If consumers were making an informed decision and that informed decision affected no one but themselves, perhaps we could let the matter rest. But neither of those conditions are true. Most consumers fail to appreciate the consequences of purchasing insecure IoT devices. Worse, such a quantity of insecure devices makes the Internet less secure for everyone. What botnet will use vulnerable webcams to launch DDoS attacks? What malware will use insecure webcams to infect smart homes? When 2008-era malware like Conficker.B affects police body cams in 2015, it threatens not just the reliability of recorded police activity but also serves as a transmission vector to attack other devices.

"The bigger picture here is not just personal privacy, but the security of IoT devices," security researcher Scott Erven told Ars Technica UK. "As we expand that connectivity, when we get into systems that affect public safety and human life—medical devices, the automotive space, critical infrastructure—the consequences of failure are higher than something as shocking as a Shodan webcam peering into the baby's crib."

Admiring the problem is easy. Finding solutions is harder. For his part, Tentler is sceptical that raising consumer awareness will be enough to solve the problem. Despite tons of press harping on about the privacy implications of webcams, it’s pretty clear, according to Tentler, that just telling people to care more about security isn’t going to make a difference.

Instead, he argues it's time to start arm-twisting vendors to release more secure products.

FTC to the rescue?

When it comes to strong-arming manufacturers, government entities like the US Federal Trade Commission (FTC) may be able to help. Ars UK spoke with Maneesha Mithal, associate director of the FTC’s division of privacy and identity protection, and she was quick to mention several examples where the organization went after at-fault companies. In recent years according to Mithal, the FTC has prosecuted more than 50 cases against companies that did not reasonably secure their networks, products, or services.

The FTC takes action against companies engaged in deceptive or unfair business practices, she explained. That includes IoT manufacturers who fail to take reasonable measures to secure their devices.

“The message from our enforcement actions is that companies can’t rush to get their products to market at the expense of security,” she said. “If you don’t have reasonable security then that could be a violation of the FTC Act.”

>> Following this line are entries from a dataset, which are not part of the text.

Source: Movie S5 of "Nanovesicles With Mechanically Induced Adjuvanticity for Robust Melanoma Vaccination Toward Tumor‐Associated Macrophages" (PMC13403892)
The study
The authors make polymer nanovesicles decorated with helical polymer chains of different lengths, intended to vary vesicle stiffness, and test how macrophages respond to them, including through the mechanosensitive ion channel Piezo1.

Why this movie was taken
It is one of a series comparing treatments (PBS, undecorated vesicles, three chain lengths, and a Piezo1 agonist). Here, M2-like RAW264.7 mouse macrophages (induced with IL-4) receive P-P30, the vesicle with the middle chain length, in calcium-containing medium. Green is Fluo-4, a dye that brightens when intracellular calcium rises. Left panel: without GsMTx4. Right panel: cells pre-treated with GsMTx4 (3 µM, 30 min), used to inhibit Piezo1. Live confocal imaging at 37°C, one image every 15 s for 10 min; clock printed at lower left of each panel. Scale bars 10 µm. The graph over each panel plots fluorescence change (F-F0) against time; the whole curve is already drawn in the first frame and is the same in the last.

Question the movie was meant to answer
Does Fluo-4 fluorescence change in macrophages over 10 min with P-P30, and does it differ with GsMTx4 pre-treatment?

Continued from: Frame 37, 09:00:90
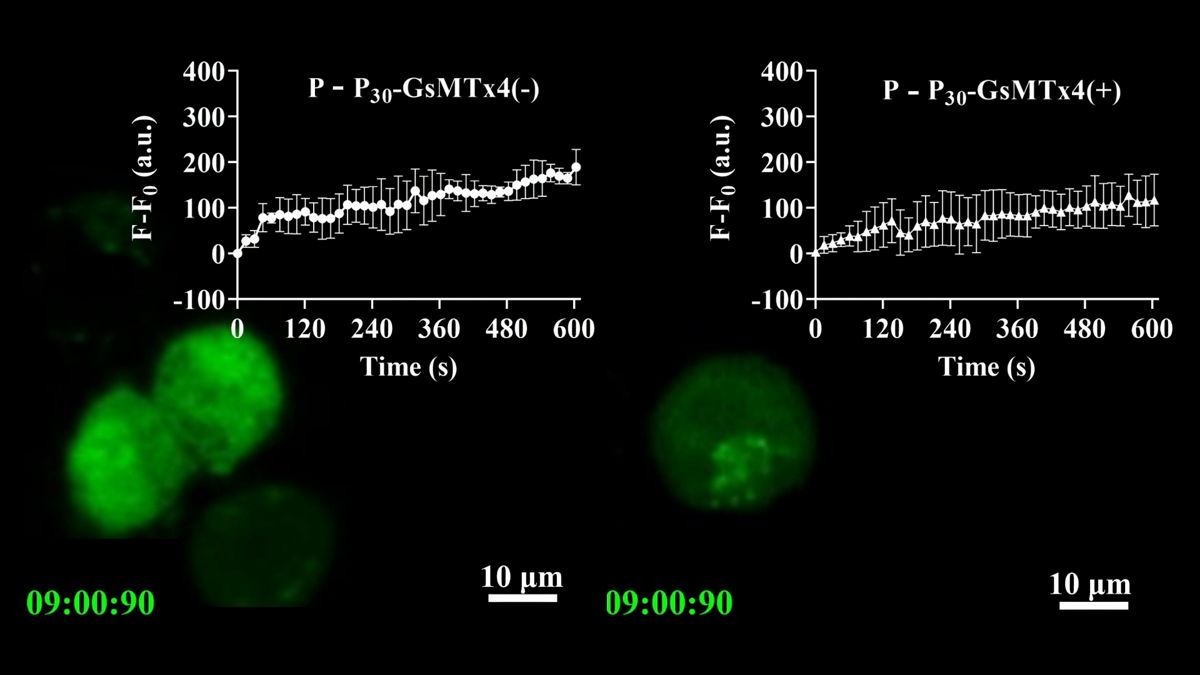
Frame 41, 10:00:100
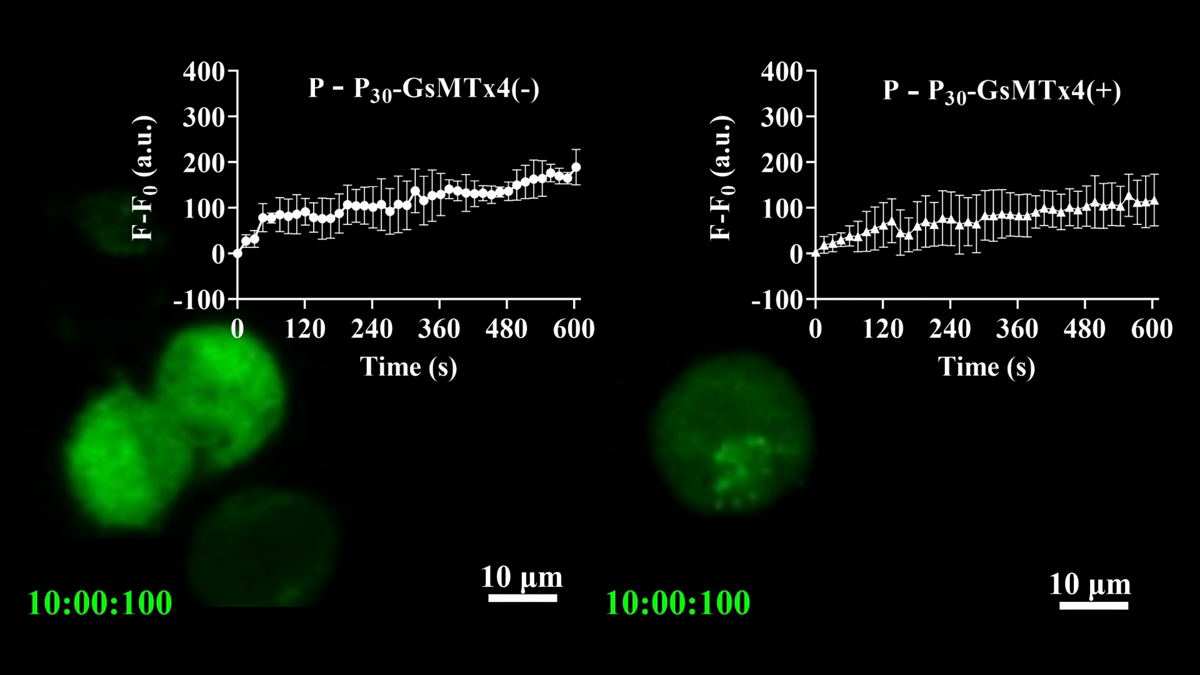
The untreated pair probably ends with calcium still raised: Fluo-4 finishes about 25% above its start, without spikes, waves or a clear further rise. The bright half of the lower cell keeps its sharp border, further favouring a nucleus or uneven thickness over local entry. The upper partner's nub is still visible at 9:15 and smooths away by 9:30. The lower cell raises a faint, ragged tuft near the junction by 9:45, probably an actin ruffle, so membrane remodelling continues.

The GsMTx4-treated cell stays round with its punctate cluster, and its diffuse signal climbs further, to about 30% above its start. As a fraction of starting signal it therefore rises about as much as the untreated pair. Group means finish near 190 untreated and 115 treated, with slightly overlapping error bars. In the companion PBS movie the means end near 15 and -60, about the same gap. The lower treated curve may therefore come largely from a downward drift with GsMTx4, such as less resting entry or dye loss, rather than from blocking the response to P-P30. Piezo1 knockdown, calcium-free medium and F/F0 in many cells would help separate these.

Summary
Macrophages keep cytosolic calcium low by pumping it out of the cell and into the endoplasmic reticulum, so opening membrane channels or releasing stores raises it. In the untreated pair, Fluo-4 changed little for 30 s, stepped up by about 13% at 0:45, and brightened further in one cell to 1:45. It dipped near 2:15, stepped up again between 4:30 and 5:15, then stayed roughly level to 10:00, about 25% above its start and without visible spikes or waves. This probably reflects raised calcium with influx or release roughly balanced by pumping. A dim neighbour came into view by 0:15, before the first step, and then stayed level, so a general brightness change is unlikely, though small focus changes may contribute. The pair kept remodelling its edges: a long process retracted by 0:45, and stubs, lobes and ruffles came and went until 9:45.

The GsMTx4-treated cell also brightened: its diffuse signal rose about 20% by 2:00, fell back by 4:30 as puncta spread into strands, then climbed to about 30% above its start by 10:00. It lost its lower projections by about 6:15 and rounded up. Both plotted group means rose, in an early step then gradually without inhibitor, and more slowly with it.

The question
Yes, Fluo-4 rises over 10 min with P-P30; how far GsMTx4 alters that response remains open. The untreated pair is clearly brighter at 0:45, 5:15 and 10:00 than at 0:00. The GsMTx4-treated cell starts at about 40% of the pair's brightness and rises by a similar fraction, though less in absolute terms, at 2:00 and again by 10:00. The group means end near 190 and 115, but F-F0 doesn't correct for starting signal. In the companion PBS movie the means end near 15 without GsMTx4 and -60 with it, so P-P30 lifts both conditions by about 175, and the gap of about 75 is present without vesicles. The comparison supports a P-P30 effect, but not a clear block of it by GsMTx4, and it cannot identify Piezo1. With the Piezo1 agonist Yoda1 the gap is far larger (about 680 against 215), so the inhibitor can reduce a strong Piezo1 response. Few cells are shown and the display scaling is unknown.

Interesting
First, faint puncta beside the probable nucleus of the GsMTx4-treated cell brighten from 2:30, form strands by 4:30 and tighten by 7:45. They spread while the diffuse signal falls, which could be mitochondria taking up calcium, dye in endolysosomes, or a focus shift; I am sure of the cluster but not its identity. Puncta or similar clusters also appear in PBS cells, so neither P-P30 nor GsMTx4 is required. LysoTracker, a mitochondrial marker, labelled P-P30 and measurements excluding puncta would test this.

Second, GsMTx4 seems to add a roughly constant downward offset, about 75 to 100 at 10 min for PBS and every vesicle. Less resting calcium entry is possible, as is faster dye loss or bleaching. GsMTx4 without imaging between the first and last points, or a ratiometric dye, would separate these.

Third, the neighbour stays dim and level beside the bright pair from 0:15 to 10:00. It may be poorly loaded or respond less; I lean towards poor loading. Fura-2 with ionomycin at the end would distinguish these, and Piezo1 staining could then relate any real difference to channel abundance.

In addition to the precedent-setting enforcement action against TRENDnet, the FTC also issued security best practices for IoT manufacturers back in January 2015, urging them to bake in security at the design phase rather than bolting it on as an afterthought. Vendors should train their employees in security best practices, the FTC said. Such practices could be a "defence-in-depth" strategy to mitigate risks, pushing security patches to connected devices for the duration of the product life cycle, and so forth.

This is all sensible, top-notch security advice. The FTC even followed up with an official guidance document in June and a series of workshops for businesses on improving their security posture.

Erven told us that these new guidance documents are a warning to businesses to improve—or else. "The thing that really does come next after guidance is regulation, if they don't pick up their game and implement [the official security guidance]."

It may already be too late to avoid regulation. Mithal told Ars that the FTC has asked Congress for federal data security legislation that would give the commission the authority to seek civil penalties for companies that don’t implement reasonable security. Rather than mandate highly prescriptive, technology-specific legislation (for instance, “you must use this firewall and that kind of encryption”), the FTC seeks a process-based approach that will remain valid even as technology continues to advance.